**WHAT THIS TASK INVOLVES**
Once you reach the line containing "The authors grow" in the data below, restate each line word for word up to and including the one containing "Continued from: Frame 171, 17.0 h".

**RECORDS**
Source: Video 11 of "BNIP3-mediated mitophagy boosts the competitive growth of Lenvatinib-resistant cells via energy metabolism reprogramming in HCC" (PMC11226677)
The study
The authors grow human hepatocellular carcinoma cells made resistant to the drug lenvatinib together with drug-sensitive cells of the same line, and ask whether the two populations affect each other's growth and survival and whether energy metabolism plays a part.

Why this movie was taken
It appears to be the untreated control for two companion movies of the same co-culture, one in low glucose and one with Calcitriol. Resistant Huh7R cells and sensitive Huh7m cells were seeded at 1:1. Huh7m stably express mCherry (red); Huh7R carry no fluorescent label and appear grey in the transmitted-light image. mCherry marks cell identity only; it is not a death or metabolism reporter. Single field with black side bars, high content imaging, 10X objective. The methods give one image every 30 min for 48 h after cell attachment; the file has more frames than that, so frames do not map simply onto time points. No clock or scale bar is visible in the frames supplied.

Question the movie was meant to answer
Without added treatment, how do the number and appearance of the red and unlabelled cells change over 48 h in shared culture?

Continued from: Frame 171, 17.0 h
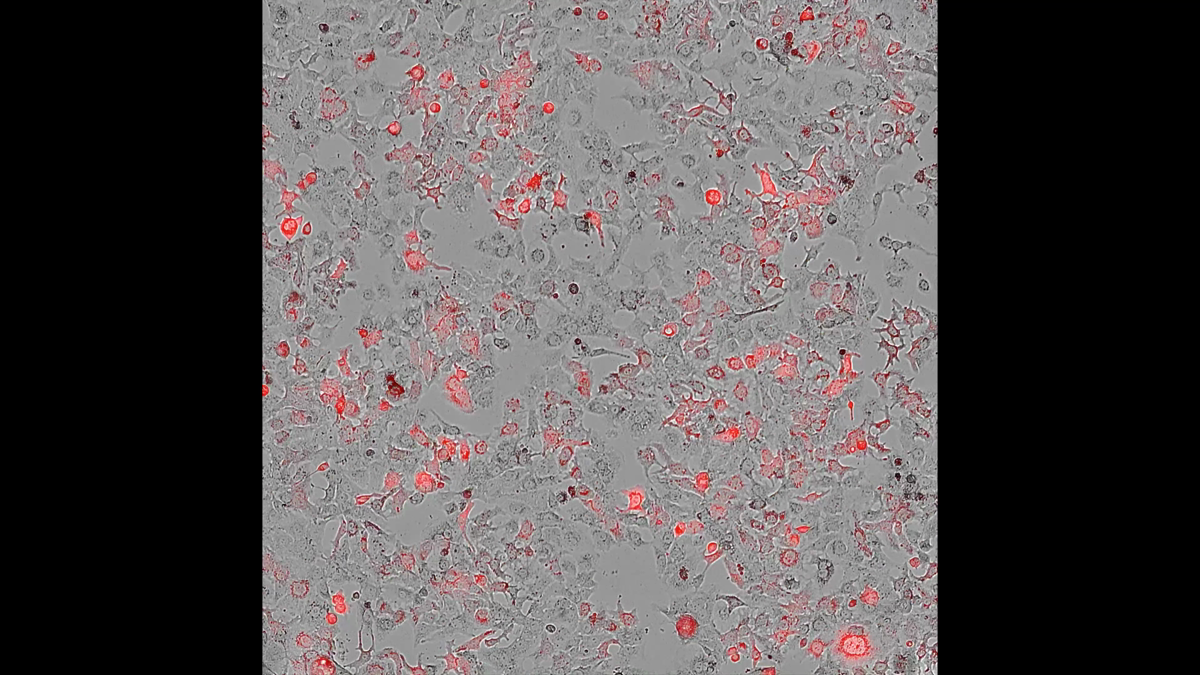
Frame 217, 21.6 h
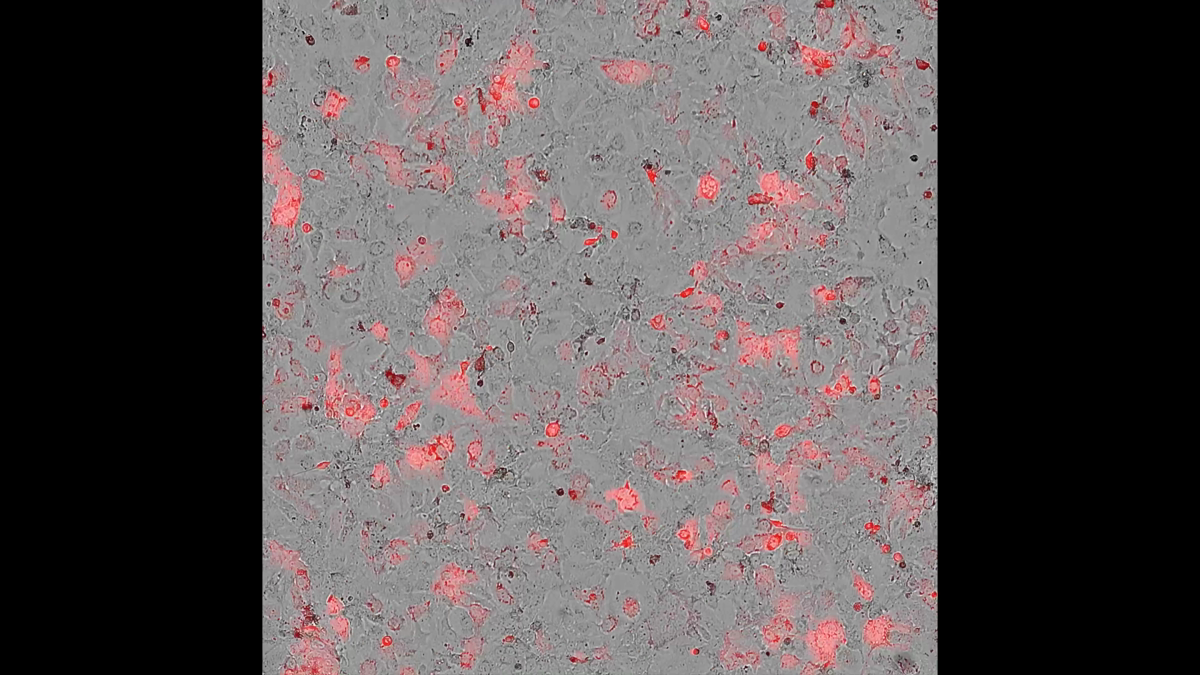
Both giant Huh7m cells now go through what look like multipolar divisions. The sphere low in the field, right of centre, is lobed by 17.5 h and shows about four compartments parted by clefts at 18.0-18.5 h, which flatten in place until their borders are hard to see by 21.5 h. Full separation is therefore uncertain; giant polyploid cells in other tumours can divide nuclei without cytokinesis (PMC9957731). The second giant cell rounds by 17.8 h on retraction fibres, is several-lobed by 19.0 h and flattens into two or three bodies; two large Huh7m cells there at 21.6 h are probably its daughters. Smaller divisions finish too: the round upper-left Huh7m cell is a pair at 17.5 h and spread by 19.0 h, and the lower-left cluster re-spreads as two daughters, so it was not fragmenting.

Until 21.5 h open substrate shrinks while Huh7m cover stays near 23% of the field, so unlabelled cells probably do most of the filling. At 21.6 h the layer is suddenly almost closed. The companion movies, including Huh7m grown alone, jump at the same point, so this is an interruption of the imaging run with an unknown time missing, not a response of this culture. Signal scaling changes as well, so brighter mCherry is not Huh7m gain.

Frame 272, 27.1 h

**SOLUTION TO THIS PROBLEM**
The authors grow human hepatocellular carcinoma cells made resistant to the drug lenvatinib together with drug-sensitive cells of the same line, and ask whether the two populations affect each other's growth and survival and whether energy metabolism plays a part.

Why this movie was taken
It appears to be the untreated control for two companion movies of the same co-culture, one in low glucose and one with Calcitriol. Resistant Huh7R cells and sensitive Huh7m cells were seeded at 1:1. Huh7m stably express mCherry (red); Huh7R carry no fluorescent label and appear grey in the transmitted-light image. mCherry marks cell identity only; it is not a death or metabolism reporter. Single field with black side bars, high content imaging, 10X objective. The methods give one image every 30 min for 48 h after cell attachment; the file has more frames than that, so frames do not map simply onto time points. No clock or scale bar is visible in the frames supplied.

Question the movie was meant to answer
Without added treatment, how do the number and appearance of the red and unlabelled cells change over 48 h in shared culture?

Continued from: Frame 171, 17.0 h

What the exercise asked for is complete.